Two computer codes, zero and two-dimensional, were used to analyze thermodynamic efficiency and flow characteristics of a prechamber diesel engine. A thermodynamic model was developed and various experimental coefficients were calibrated by measurements performed on an actual automotive engine. Heat release in the prechamber and the main chamber was thus computed. This was found to improve as engine speed increases and to be highly sensitive to injection timing. The poor efficiency of an IDI diesel compared to that of a DI diesel can be explained especially by the high heat-transfer level in the prechamber. Passage loss at the transfer orifice is comparatively less and almost independent of load. Moreover, combustion timing, which is necessarily fairly late in the cycle, has only a small effect on overall losses. Under such conditions, assuming that the technological obstacle can be overcome and that the same combustion quality can be maintained, thermal insulation of the prechamber walls has the avantage of improving specific fuel consumption with almost no loss in filling efficiency.

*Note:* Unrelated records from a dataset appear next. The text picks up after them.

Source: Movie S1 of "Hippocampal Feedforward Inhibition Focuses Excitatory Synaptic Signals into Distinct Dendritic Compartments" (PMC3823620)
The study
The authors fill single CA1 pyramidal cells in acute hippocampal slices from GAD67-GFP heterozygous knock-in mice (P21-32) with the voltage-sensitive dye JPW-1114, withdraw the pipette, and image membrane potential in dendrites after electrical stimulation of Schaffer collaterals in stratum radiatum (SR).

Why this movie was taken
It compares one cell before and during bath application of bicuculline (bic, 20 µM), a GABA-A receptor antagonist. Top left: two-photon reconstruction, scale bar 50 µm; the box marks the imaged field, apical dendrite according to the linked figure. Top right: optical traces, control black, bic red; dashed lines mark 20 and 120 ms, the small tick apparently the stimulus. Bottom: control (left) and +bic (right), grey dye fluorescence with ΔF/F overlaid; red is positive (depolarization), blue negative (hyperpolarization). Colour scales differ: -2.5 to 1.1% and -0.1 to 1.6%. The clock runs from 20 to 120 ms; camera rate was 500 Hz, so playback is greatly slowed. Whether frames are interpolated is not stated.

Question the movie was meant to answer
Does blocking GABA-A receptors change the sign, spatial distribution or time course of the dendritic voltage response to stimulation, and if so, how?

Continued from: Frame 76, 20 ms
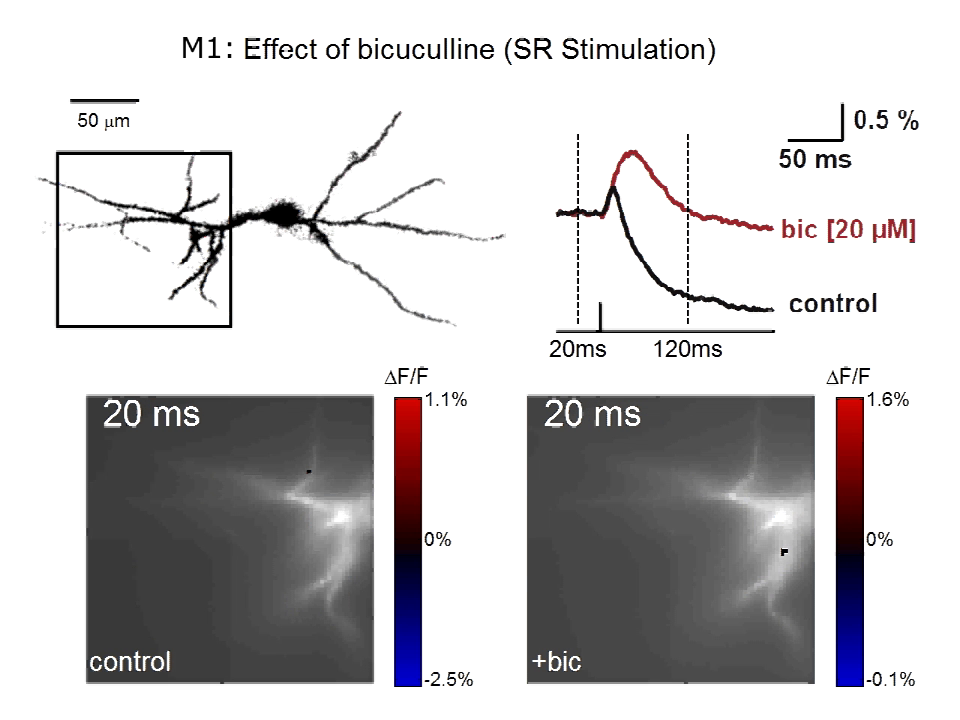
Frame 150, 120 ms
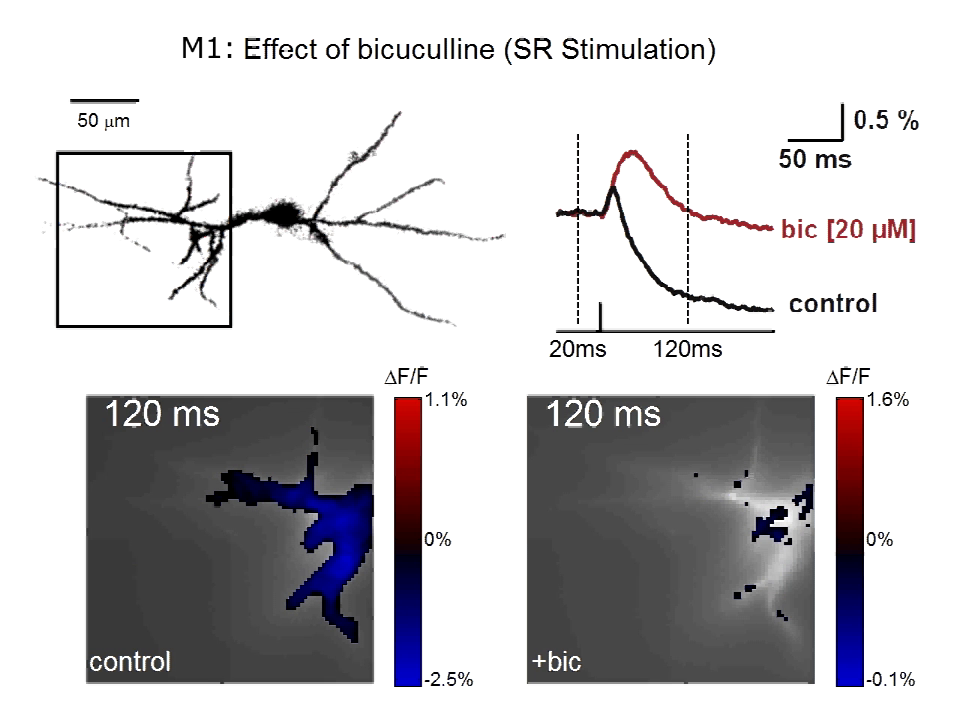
The replay ends in the same state as the first pass: GABA-A inhibition probably holds the control dendrite below rest, while under bicuculline it has returned to about baseline. The branches show the same pattern at 120 ms, with almost continuous negative signal in control and only scattered, very weak negative patches in the drug. This is the same recording, so it is not a second trial.

The sizes are informative. On the averaged traces, the control EPSP peaks near 0.35% ΔF/F, against about 0.85% with bicuculline, yet control then falls to about -1.1% by 120 ms. At the distal branch point the two peaks are closer, about 0.9% for a single sample in control and about 1.0% held for many milliseconds with bicuculline, so losing inhibition there mainly prolongs the EPSP. The extra depolarization shows most clearly in the proximal trunk and obliques, where control showed little.

If the late fall is mostly voltage carried by GABA-A channels, the chloride reversal potential lies below this cell's rest, which is not given; how far cannot be told, because ΔF/F is not calibrated in millivolts and potassium current may add to it. The signal is weaker distally, but unequal dye loading and background could produce that too, so it need not mean weaker inhibition.

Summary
Schaffer collaterals excite the CA1 apical dendrite directly and also recruit interneurons, whose GABA-A receptors oppose that excitation. Both conditions stay at rest until the shock at about 40 ms. By 52 ms an EPSP depolarizes the distal trunk and side-branch base in both. In control it peaks at about 52-54 ms and is gone from the distal trunk by about 60-62 ms. Hyperpolarization then appears in the proximal trunk and obliques at 62-64 ms, reaches the distal trunk by about 70 ms, and keeps deepening, ever more slowly, to 120 ms. With bicuculline the EPSP keeps growing to about 70 ms, involves the obliques, decays from about 74 ms, and reaches baseline near 120 ms, with only very weak negative patches at the end. GABA-A current, probably chloride entering through channels whose reversal potential lies below rest, therefore most likely ends the EPSP early and then drives the dendrite below rest.

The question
Yes, clearly for this cell: sign, spatial distribution and time course all change. At 58 ms control depolarization is shrinking within the distal trunk, while with bicuculline it extends into the side branch and obliques. At 86 ms the same branches are hyperpolarized in control and depolarized with bicuculline. At 120 ms control is near -1.1% on the averaged trace, while bicuculline is at baseline. The EPSP peak moves from about 52-54 to 70 ms and more than doubles on the averaged traces, from about 0.35% to 0.85%. On the maps the distal branch point peaks at similar values (about 0.9 and 1.0%), so there the drug mainly prolongs the EPSP, whereas the proximal trunk and obliques gain depolarization that control showed little of. The answer is only partial for mechanism and generality: this is one cell, without washout, and maps and traces disagree on small signals because weak ΔF/F goes undrawn. Nothing was recorded from the soma. A second, drug-free cell in the companion movie also shows an apical EPSP followed by hyperpolarization, which supports the control sequence but not the drug effect.

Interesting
1. Depolarization is strongest in the distal trunk (58 ms), but hyperpolarization is strongest proximally (about -1.7% against -0.4% in the distal trunk at 120 ms). Excitatory and inhibitory synapses may be weighted to different regions. Confidence is moderate, since dye loading and background vary. Calibrating each site with somatic voltage steps, or uncaging glutamate and GABA locally, would test it.

2. Control hyperpolarization has not recovered when its trace ends, nearly 160 ms after the shock, although it has flattened. The second cell's apical trace likewise stays below baseline. Slow GABA-A current is enough in principle, since Schaffer-evoked GABA-A currents can decay with a time constant near 280 ms (PMC2814005); GABA-B current may add, and drift is less likely given flat baselines before the shock. Confidence that it lasts is fairly high, but low about its cause. No-stimulus trials, longer recordings and a GABA-B antagonist such as CGP55845 would separate these.

3. The traces share an onset 3-4 ms after the shock and diverge roughly 10-12 ms after it. This allows time for disynaptic inhibition, but does not exclude direct interneuron activation: in CA1 slices, radiatum-evoked GABA-A currents started about 4-8 ms after the stimulus, with no significant difference in latency whether or not AMPA receptors were blocked (PMC2814005). Confidence is moderate. Blocking AMPA and NMDA receptors would leave only directly evoked inhibition, and paired electrical recordings would time it.

However, since an increase in wall temperature would affect combustion, a two-dimensional code was used to analyse the air/fuel mixture formation process in the prechamber.

An unsteady swirling structure was revealed with a lifetime about five times greater during the compression phase than during expansion. These findings are supported by experimental published results. Injection simulation showed that the gaseous jet was entrained faster by the flow and that a fuel-rich zone was formed at the impingement point of the liquid spray. Thermal insulation of the prechamber walls was simulated by an appreciable increase in wall temperatures. Computing showed great heterogeneity of gas temperature characterized by the presence of high spatial temperature gradients in the swirl zone. However, despite the very great increase in mean gas temperature, there was almost no change in the aerodynamic structure and rotating velocity of the swirl.